◆ Task requirements ◆
Below are the records; copy each line in them that holds the word "Source".
***** Provided entries
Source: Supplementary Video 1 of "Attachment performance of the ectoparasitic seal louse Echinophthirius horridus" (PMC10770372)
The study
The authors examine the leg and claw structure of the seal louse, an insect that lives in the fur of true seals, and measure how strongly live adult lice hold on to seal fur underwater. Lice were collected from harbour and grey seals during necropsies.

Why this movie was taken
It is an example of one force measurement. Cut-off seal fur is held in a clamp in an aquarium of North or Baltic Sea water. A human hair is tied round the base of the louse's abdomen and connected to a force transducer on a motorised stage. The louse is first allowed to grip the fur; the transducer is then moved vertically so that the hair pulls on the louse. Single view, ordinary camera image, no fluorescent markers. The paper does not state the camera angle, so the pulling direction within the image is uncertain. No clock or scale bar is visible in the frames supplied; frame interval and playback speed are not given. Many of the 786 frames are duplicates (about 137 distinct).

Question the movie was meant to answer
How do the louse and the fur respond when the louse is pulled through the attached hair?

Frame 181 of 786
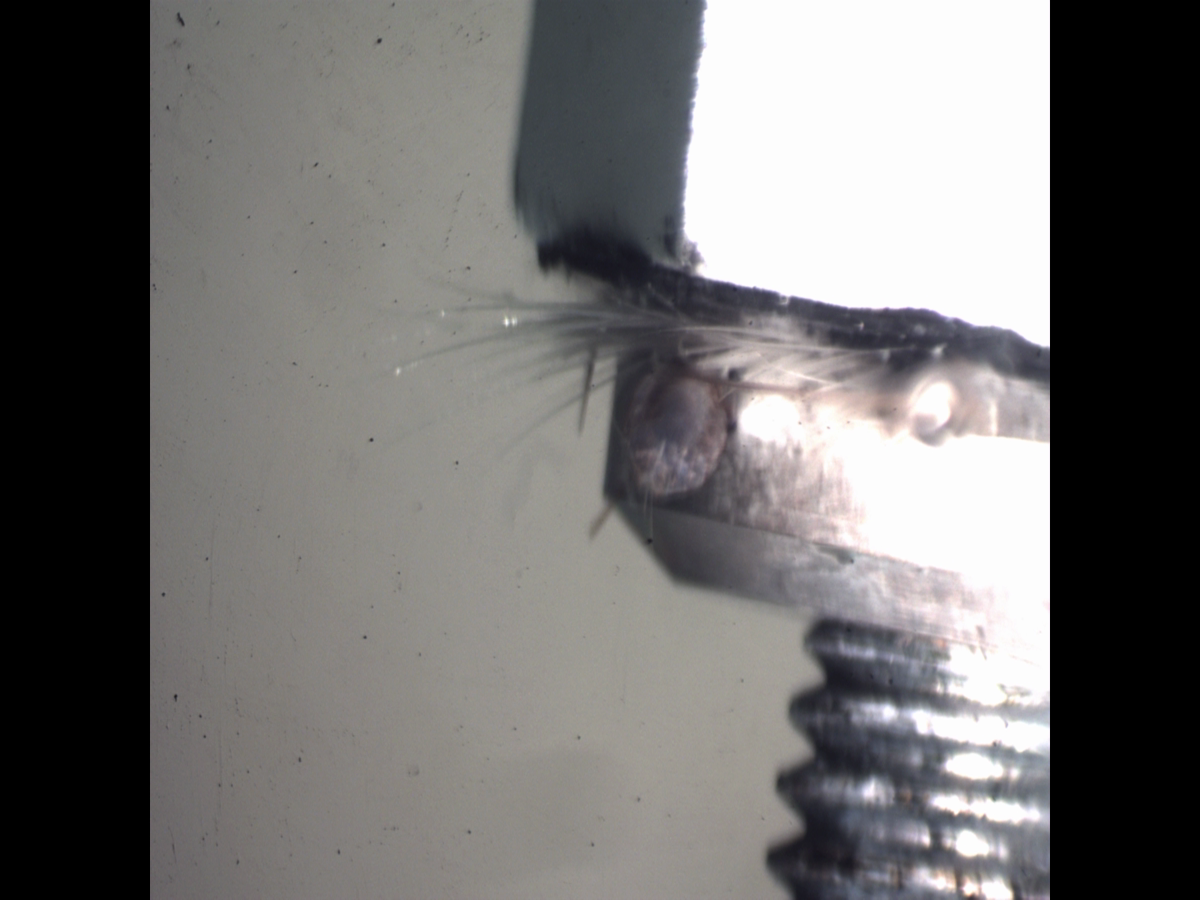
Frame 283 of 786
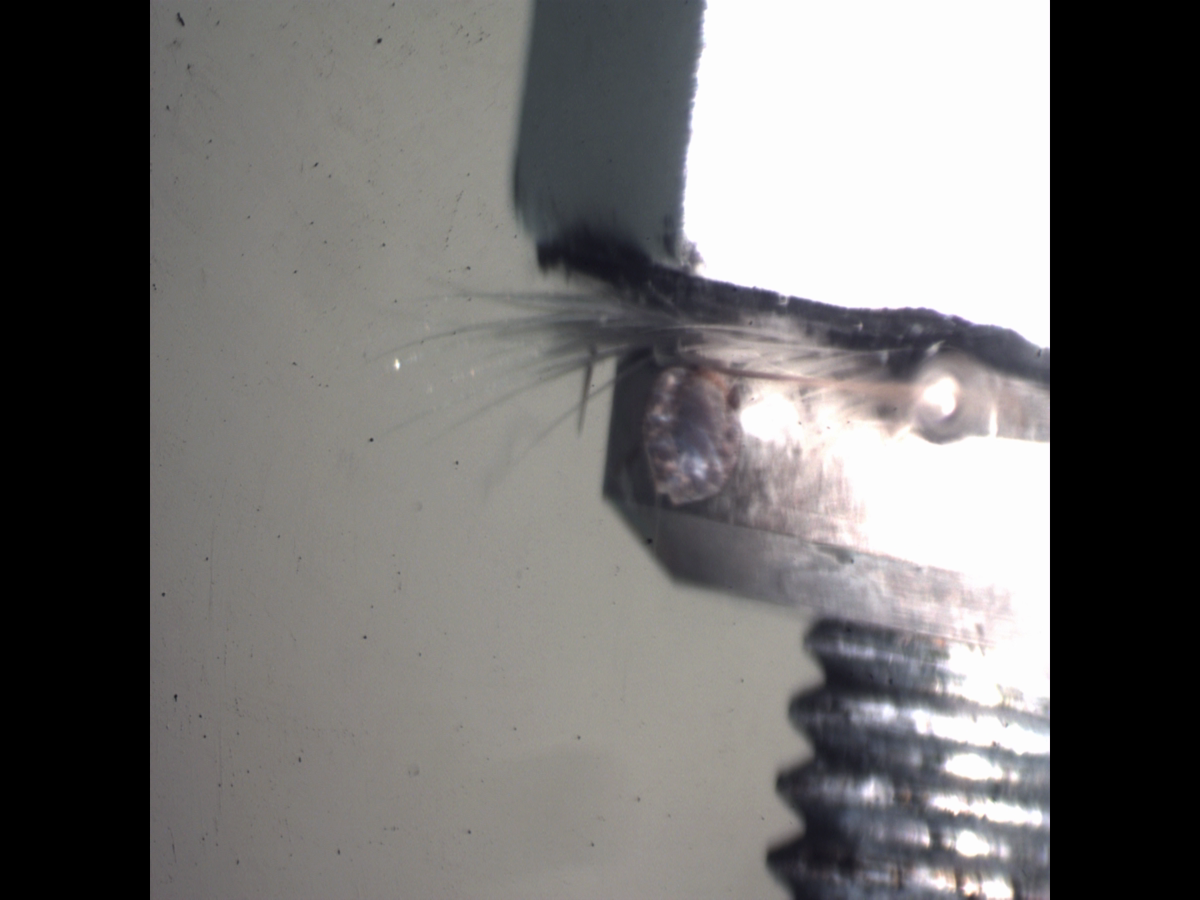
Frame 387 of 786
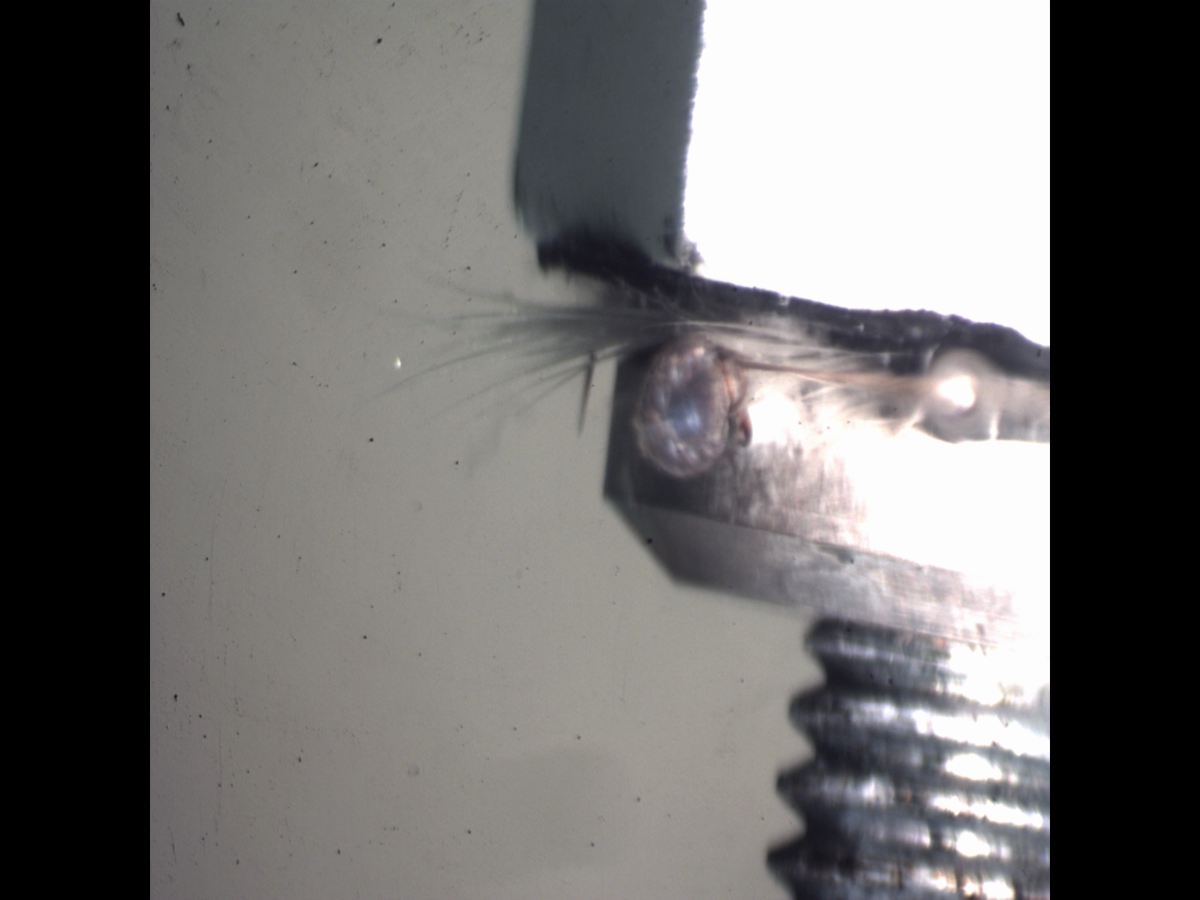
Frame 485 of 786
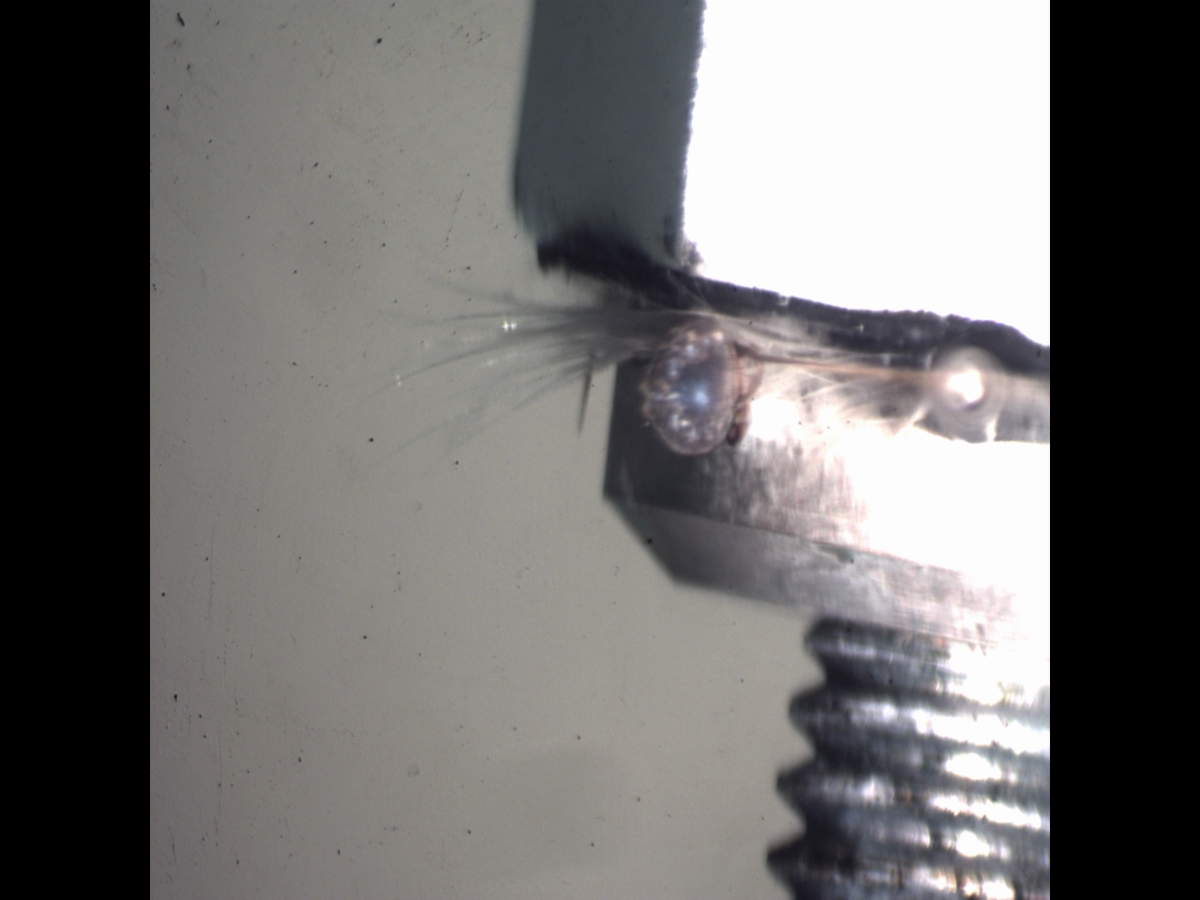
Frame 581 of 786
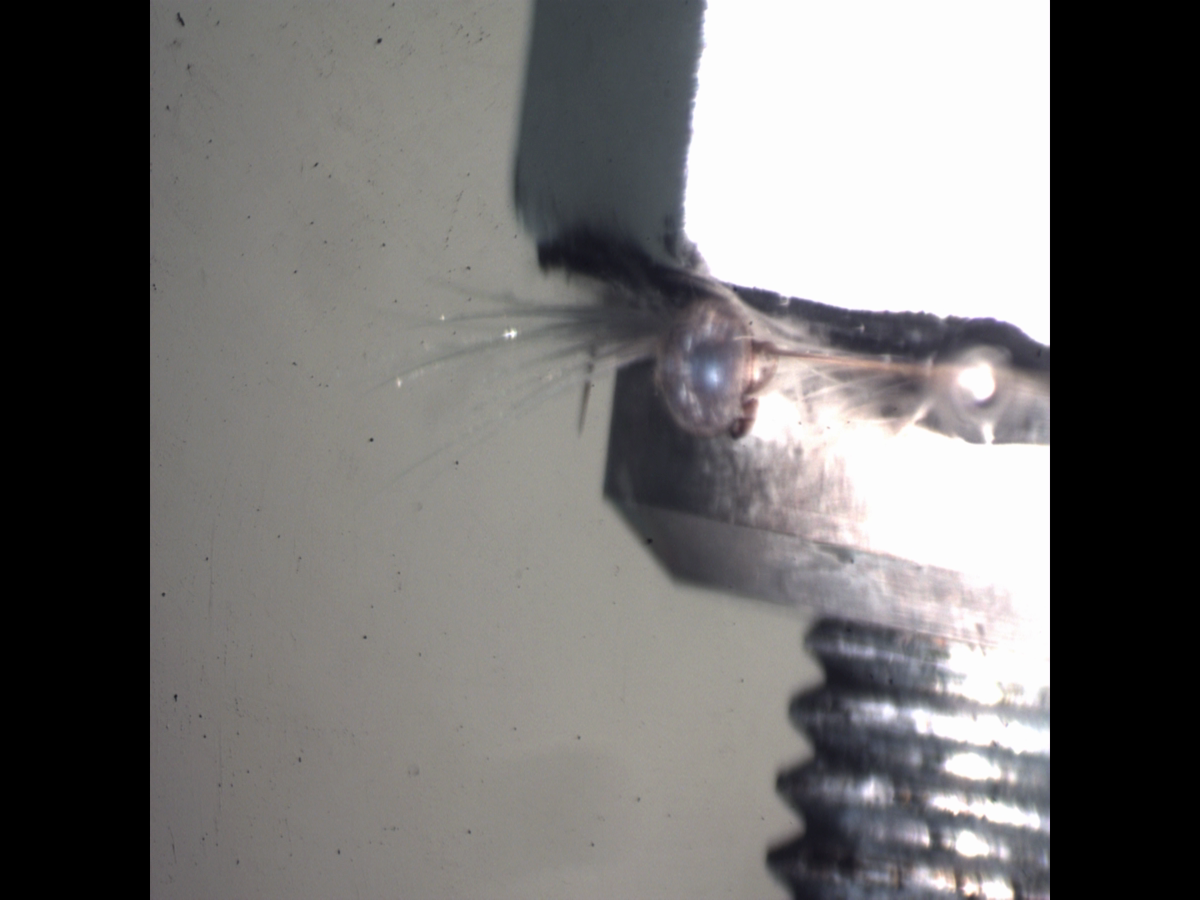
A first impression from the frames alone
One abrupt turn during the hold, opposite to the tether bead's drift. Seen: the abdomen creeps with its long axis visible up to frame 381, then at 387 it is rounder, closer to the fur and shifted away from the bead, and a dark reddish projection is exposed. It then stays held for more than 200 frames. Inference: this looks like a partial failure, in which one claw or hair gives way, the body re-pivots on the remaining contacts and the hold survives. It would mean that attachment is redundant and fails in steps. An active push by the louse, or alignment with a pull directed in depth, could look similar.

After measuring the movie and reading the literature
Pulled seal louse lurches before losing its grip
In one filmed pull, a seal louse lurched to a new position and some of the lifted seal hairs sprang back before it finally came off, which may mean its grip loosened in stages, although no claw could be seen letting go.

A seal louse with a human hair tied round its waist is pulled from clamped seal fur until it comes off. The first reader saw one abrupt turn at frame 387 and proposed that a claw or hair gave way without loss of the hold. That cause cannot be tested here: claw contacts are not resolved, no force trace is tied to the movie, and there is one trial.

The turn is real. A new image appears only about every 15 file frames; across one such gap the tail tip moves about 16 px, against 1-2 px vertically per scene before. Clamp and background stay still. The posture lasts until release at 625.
**********
***** Provided entries
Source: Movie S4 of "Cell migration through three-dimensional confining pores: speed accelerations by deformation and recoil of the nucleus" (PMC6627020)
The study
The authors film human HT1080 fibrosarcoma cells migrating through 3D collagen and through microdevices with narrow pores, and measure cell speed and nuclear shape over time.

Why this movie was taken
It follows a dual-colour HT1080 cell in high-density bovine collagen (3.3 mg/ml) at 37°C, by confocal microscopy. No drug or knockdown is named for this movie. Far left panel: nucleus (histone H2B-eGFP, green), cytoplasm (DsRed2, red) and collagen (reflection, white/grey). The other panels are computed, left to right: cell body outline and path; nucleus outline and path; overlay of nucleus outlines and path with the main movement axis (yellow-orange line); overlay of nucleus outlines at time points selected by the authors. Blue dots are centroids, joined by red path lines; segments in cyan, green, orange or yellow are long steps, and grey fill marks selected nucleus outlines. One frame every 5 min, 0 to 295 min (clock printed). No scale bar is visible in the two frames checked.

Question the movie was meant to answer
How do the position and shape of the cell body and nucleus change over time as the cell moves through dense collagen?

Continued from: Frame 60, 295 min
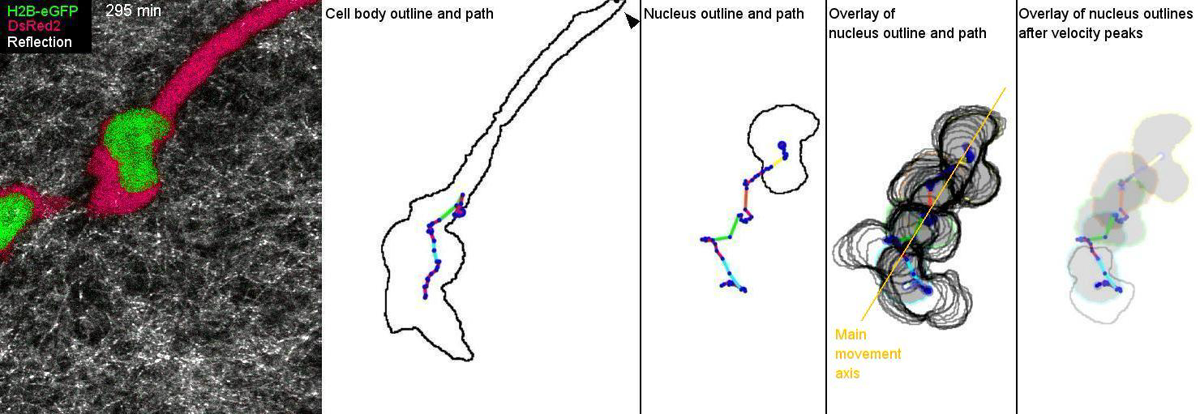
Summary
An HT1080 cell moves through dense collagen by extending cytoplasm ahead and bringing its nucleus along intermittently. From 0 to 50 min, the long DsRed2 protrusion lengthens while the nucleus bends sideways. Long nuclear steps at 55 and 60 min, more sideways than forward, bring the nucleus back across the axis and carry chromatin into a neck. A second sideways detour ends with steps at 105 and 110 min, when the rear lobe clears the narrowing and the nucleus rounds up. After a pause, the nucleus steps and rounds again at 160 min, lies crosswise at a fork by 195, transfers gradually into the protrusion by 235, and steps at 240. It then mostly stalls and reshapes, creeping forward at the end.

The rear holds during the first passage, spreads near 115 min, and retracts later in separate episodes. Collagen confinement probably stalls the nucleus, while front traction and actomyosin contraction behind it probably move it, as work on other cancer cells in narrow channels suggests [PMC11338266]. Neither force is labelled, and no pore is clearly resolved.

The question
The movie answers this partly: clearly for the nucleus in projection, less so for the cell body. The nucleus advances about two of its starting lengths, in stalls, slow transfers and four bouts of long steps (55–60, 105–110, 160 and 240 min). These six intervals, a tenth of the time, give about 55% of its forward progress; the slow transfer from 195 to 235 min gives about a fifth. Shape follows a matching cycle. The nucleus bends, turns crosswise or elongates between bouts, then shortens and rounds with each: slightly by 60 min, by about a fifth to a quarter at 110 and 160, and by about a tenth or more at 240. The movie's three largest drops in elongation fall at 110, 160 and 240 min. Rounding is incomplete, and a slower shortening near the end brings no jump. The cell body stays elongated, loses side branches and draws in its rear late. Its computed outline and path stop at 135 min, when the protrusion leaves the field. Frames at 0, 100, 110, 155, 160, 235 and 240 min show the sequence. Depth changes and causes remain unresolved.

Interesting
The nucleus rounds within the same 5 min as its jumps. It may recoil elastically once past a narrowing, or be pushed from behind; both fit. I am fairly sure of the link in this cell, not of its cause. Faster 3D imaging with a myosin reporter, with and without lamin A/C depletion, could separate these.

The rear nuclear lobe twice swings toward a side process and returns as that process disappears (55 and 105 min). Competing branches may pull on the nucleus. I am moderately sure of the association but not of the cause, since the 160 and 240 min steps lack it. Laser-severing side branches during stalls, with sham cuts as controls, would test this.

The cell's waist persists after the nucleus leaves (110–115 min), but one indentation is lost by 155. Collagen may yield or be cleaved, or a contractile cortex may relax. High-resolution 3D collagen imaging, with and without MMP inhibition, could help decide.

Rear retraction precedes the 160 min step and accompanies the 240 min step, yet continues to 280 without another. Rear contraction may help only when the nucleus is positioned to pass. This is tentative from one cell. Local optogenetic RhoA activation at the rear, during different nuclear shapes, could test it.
**********
◆ Exercise response ◆
Source: Supplementary Video 1 of "Attachment performance of the ectoparasitic seal louse Echinophthirius horridus" (PMC10770372)
Source: Movie S4 of "Cell migration through three-dimensional confining pores: speed accelerations by deformation and recoil of the nucleus" (PMC6627020)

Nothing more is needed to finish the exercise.